83rd Annual

Wednesday, 12 February 2003
Improving merchant ship air temperatures using an analytical model of heating errors
David I. Berry, Southampton Oceanography Centre, Southampton, Hampshire, United Kingdom; and E. C. Kent and P. K. Taylor
Poster PDF (632.0 kB)
Observations of marine air temperature made by Voluntary Observing Ships (VOS) are known to contain significant biases which depend both on environmental factors, such as solar radiation, and on the exposure of the instruments. These errors can be greater than 2°C when the solar radiation is strong and the instruments poorly sited. The potential existence of such large errors has prompted the development of air temperature climatologies based only on night-time data. Previous attempts to correct for this heating error have assumed a steady state: relating the heating errors to the incident short wave radiation and the relative wind speed existing at the time of measurement. However this type of correction scheme is shown to over correct the air temperature in the morning, under correct in the afternoon, and to fail to remove biases which persist after sunset.

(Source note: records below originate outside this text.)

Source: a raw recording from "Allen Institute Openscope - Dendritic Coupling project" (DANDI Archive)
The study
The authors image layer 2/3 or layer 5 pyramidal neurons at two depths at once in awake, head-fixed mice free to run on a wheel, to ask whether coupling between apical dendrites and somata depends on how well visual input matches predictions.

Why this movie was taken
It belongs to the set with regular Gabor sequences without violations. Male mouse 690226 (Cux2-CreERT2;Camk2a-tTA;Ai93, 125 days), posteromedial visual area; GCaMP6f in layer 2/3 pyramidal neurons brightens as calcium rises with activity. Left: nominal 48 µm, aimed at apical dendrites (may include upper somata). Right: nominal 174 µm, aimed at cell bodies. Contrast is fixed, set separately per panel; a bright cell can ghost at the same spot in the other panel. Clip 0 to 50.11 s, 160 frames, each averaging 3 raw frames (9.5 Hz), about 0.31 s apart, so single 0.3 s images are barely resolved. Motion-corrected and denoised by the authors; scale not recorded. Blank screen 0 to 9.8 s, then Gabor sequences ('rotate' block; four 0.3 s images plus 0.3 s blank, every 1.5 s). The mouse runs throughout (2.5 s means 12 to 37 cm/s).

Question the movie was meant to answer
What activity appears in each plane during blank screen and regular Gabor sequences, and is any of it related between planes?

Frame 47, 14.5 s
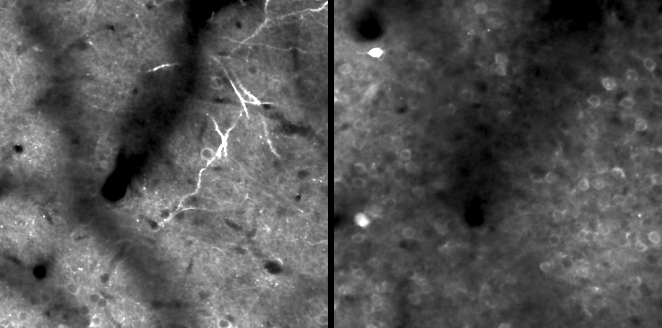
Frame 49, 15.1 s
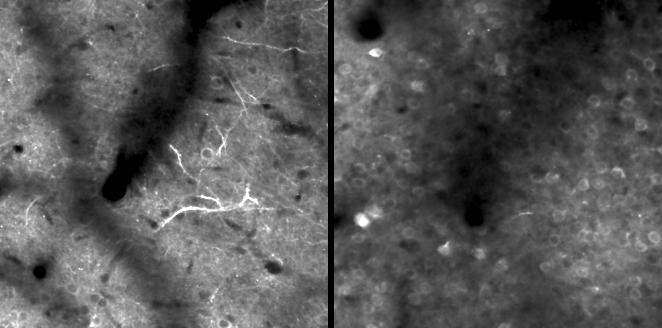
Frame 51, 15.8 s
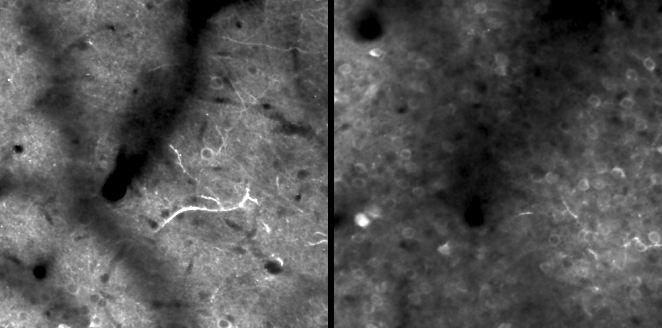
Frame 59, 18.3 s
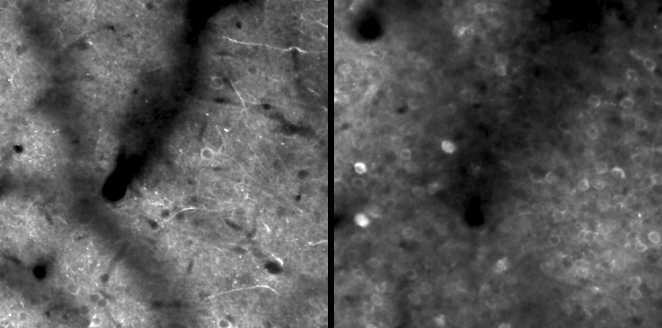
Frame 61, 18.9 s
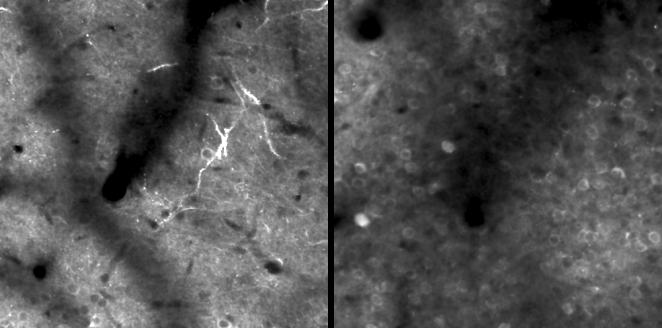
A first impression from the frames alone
Two shallow subtrees converge on one point but activate separately and in turn. Seen: the broad set peaks at 14.5 s and its lower stretch runs down to a point beside the large vessel. At 15.1 s the thick branched dendrite, which starts at nearly the same point, is intense while the first set fades. The second fires again at 17.0 s, mostly without the first, and the first at 18.9 s with the second only faint. Inference: two neighbouring neurons would explain this simply. If the convergence is a true branch point, one neuron is activating different apical subtrees about 0.6 s apart, which would be strong branch-level compartmentalisation and bear directly on the study's coupling question. Whole-tuft transients are more usual in other work, so a split tuft would be notable.

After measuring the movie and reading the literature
Overlapping dendrites firing apart, probably two neurons
Two branched dendrites that seem to meet near a blood vessel did light up at different times in this recording, but they lie slightly side by side rather than clearly merging, so two neighbouring neurons are more likely than one neuron using its branches separately, although no image stack exists here to prove it.

What is missing comes first: only a structural stack could show whether these two dendrites share a trunk, and none is available. The two later recordings of the same field do not bring the overlap into focus.

The firing pattern itself is real. The broad set (A) lit up at frame 47 with the thick dendrite (B) at baseline; B rose from frame 48, peaked at frame 50 as A faded, fired again at frame 55 without A, and was near baseline when A fired at frame 61. In this clip all four A peaks found B at baseline. Segments within each set mostly correlate above 0.9, and the two sets at about 0.07. Lateral motion was at most 0.1 px.

One neuron with a split tuft is not supported. Along the overlap A's line lies 1.3 to 2.3 px from B's (four A against four B events), and B's inner trunk stays dark in four of four A events. Two neighbouring neurons explain this simply, at about 85%.

Several measurements are weaker than I first took them to be. The gap narrows toward the lower-left end, near the resolution limit. The diffuse light beside the vessel, a possible root for A, is strong in one of four A events and partly present in two of four B events. The deep haze there is not specific to A. B's trunk beyond the overlap is bright in one of four B events. A's lower stretch does not taper steadily.

In the same mouse 17-18 days later, both trees are recognisable. A again usually fires without B, giving 13 of 15 A peaks over three recordings. But in rec_15985523 both B events overlapped A activity, so the separation is not absolute. Over all recordings 3 of 7 B peaks fell within about a second of an A peak; chance gives this 13% of the time, the order varies, and seven events give little power. Two somata that brightened with B here did not do so later.

The frames are motion-corrected, denoised by the authors, averaged in threes and shrunk. Averaging blurs onsets below 0.3 s and shrinking limits the measured gap, but neither would create separate events 0.9 s or more apart. Seeing a single plane is what makes the two processes seem to meet. What the denoising did to small signals is untested.

Neither the dataset record nor any paper found describes this pair. The nearest opened paper, on traced layer 5 tufts, reports sibling branches correlated at 0.92 and names overlap with other neurons as a source of false local signals. What remains is one untraced example, useful as a caution: a region drawn on the overlap would mix both time courses.

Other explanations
1. One neuron with two apical subtrees firing separately (about 12%). For: they look joined in single frames; the offset narrows toward the end; B overlapped A in 2 of 2 B events in rec_15985523; 3 of 7 B peaks lie within 3 frames (0.95 s) of an A peak. Against: that closeness is not beyond circular-shift chance at any window (within 1, 2, 3, 5 frames: 2, 2, 3, 3 of 7; P 0.12, 0.29, 0.13, 0.41), the order varies (A first in the main clip, B first in the later movie), and B's inner trunk stays dark in 4 of 4 A events. With only 7 B events the test has little power.
2. Interplane ghosting (about 1%). Deep copies at the same coordinates are faint, and both sharp processes are brightest in the shallow panel, so the deep panel does not supply them.
3. Motion or focus shift (about 1%). Lateral motion <=0.1 px in the event frames; axial shift was not measured, but B appears and disappears while static structure stays registered.
4. Other, including denoising or averaging effects (about 1%).
Not a rival but rejected: deep somata near (111,250) and (145,252) as B's parent, r 0.62 each in the main clip, not reproduced at B events later.

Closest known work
Nearest: PMC6974354 (passages opened): sparsely labelled, reconstructed V1 layer 5 tufts; sibling branches r = 0.92, branch-specific events rare and small; overlapping dendrites of other neurons are named as a source of false local signals and were excluded. Same: the overlap problem and the high within-tree correlation. Differs: layer 5, V1, neurons traced. Left as new: nothing beyond one untraced example in PM layer 2/3.
PMC10192216 (passages opened): same mouse line and Gabor task; segments 'often intersect with one another', and many regions 'likely include' independently active segments of the same neurons. Differs: one plane per mouse, primary visual cortex, population statistics.
PMC6821494 (passages opened): traced L2/3 and L5 motor cortex neurons; most dendritic transients coincide with global events, independent events rarer in L2/3; includes an L2/3 branch that stays active after a multi-branch event.
PMC8979587 (passages opened): backpropagating spikes fail to evoke calcium in some L2/3 branches but not in sister branches, a possible mechanism for rival 1.
PMC10860604 (passages opened): somata and dendrites not from the same neurons.

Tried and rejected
Deep somata as B's parents: r 0.62 each in the main clip, not reproduced in later sessions. Soma at (42,51), bright at frame 47: r 0.21 with A. A-then-B sequence: circular-shift P 0.61 in the main clip and 0.07 in rec_15985523 at 3 frames, 0.12-0.41 pooled over four windows. Taper of A as proof of a distal end: flat at 2.1-2.75 px, dropped. Root glow: called decisive in my first draft, now weak (strong in 1 of 4 A events, present in 2 of 4 B events). B's continuing trunk: bright in 1 of 4 B events only, dropped as proof. Later movies used as a stack: overlap too faint. First script failed on an import.

An analytical model of the heat budget of the ship and sensor environment has therefore been developed. With certain assumptions the resulting equations can be solved for time-varying incoming solar radiation to give estimates of the difference between the ship environmental temperature and the ambient air temperature, and hence the error in ship measured air temperature. The analytical model contains constants relating to the thermal and physical properties of the ship and also the relative wind speed. These constants need to be empirically estimated using the ship air temperature data. Preliminary investigations used the VOS Special Observing Project for the North Atlantic (VSOP-NA) dataset of paired ship and Numerical Weather prediction (NWP) model air temperatures and showed that differences between ship and NWP model air temperature were well approximated by the heating model. The analysis shows that ships recruited by different countries can have very different heating characteristics, largely due to different exposure of the air temperature sensors. This implies that the empirical constants need to be derived separately for different countries where possible; this significantly reduces the residual heating error after correction.

The analytical model is then fitted using data from the Comprehensive Ocean Atmosphere Data Set (COADS) to extend the correction technique to the global ocean. The resulting corrections are verified by examining the correlation of air temperature and sea temperature anomalies and evaluating the decrease in the air temperature random errors.